## Brief
Instruction for the data below: set down exactly the lines from the line with "Awake mice are" to the line with "Why this movie was taken", inclusive, and no others.

Stored data entries:
• • • • • • •
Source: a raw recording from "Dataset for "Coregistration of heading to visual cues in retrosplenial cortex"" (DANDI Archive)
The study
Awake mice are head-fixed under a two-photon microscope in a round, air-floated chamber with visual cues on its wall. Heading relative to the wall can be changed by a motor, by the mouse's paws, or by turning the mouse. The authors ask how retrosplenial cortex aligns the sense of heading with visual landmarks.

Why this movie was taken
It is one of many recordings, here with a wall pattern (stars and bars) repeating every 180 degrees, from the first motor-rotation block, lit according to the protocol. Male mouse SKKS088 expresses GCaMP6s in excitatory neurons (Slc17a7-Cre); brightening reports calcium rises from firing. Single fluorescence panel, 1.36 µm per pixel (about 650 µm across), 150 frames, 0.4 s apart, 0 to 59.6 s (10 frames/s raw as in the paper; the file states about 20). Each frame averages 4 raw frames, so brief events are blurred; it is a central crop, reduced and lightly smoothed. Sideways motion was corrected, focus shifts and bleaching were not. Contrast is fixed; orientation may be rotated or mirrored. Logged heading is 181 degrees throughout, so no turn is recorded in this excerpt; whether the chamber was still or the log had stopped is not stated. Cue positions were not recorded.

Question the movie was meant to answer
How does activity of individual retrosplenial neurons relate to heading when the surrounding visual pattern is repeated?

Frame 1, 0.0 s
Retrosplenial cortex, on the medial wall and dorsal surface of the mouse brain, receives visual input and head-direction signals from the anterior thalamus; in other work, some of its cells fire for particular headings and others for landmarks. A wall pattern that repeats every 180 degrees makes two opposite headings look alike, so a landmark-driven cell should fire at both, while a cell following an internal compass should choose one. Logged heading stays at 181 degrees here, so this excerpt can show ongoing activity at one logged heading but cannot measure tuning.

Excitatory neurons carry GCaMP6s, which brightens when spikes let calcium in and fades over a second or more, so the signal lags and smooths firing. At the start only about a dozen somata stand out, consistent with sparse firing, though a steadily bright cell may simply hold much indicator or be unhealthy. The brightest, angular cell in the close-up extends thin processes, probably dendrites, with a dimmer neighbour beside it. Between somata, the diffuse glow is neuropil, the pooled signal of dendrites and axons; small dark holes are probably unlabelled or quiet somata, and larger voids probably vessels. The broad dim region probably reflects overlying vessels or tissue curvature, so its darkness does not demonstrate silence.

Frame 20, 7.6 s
• • • • • • •
## Your response
Awake mice are head-fixed under a two-photon microscope in a round, air-floated chamber with visual cues on its wall. Heading relative to the wall can be changed by a motor, by the mouse's paws, or by turning the mouse. The authors ask how retrosplenial cortex aligns the sense of heading with visual landmarks.

Why this movie was taken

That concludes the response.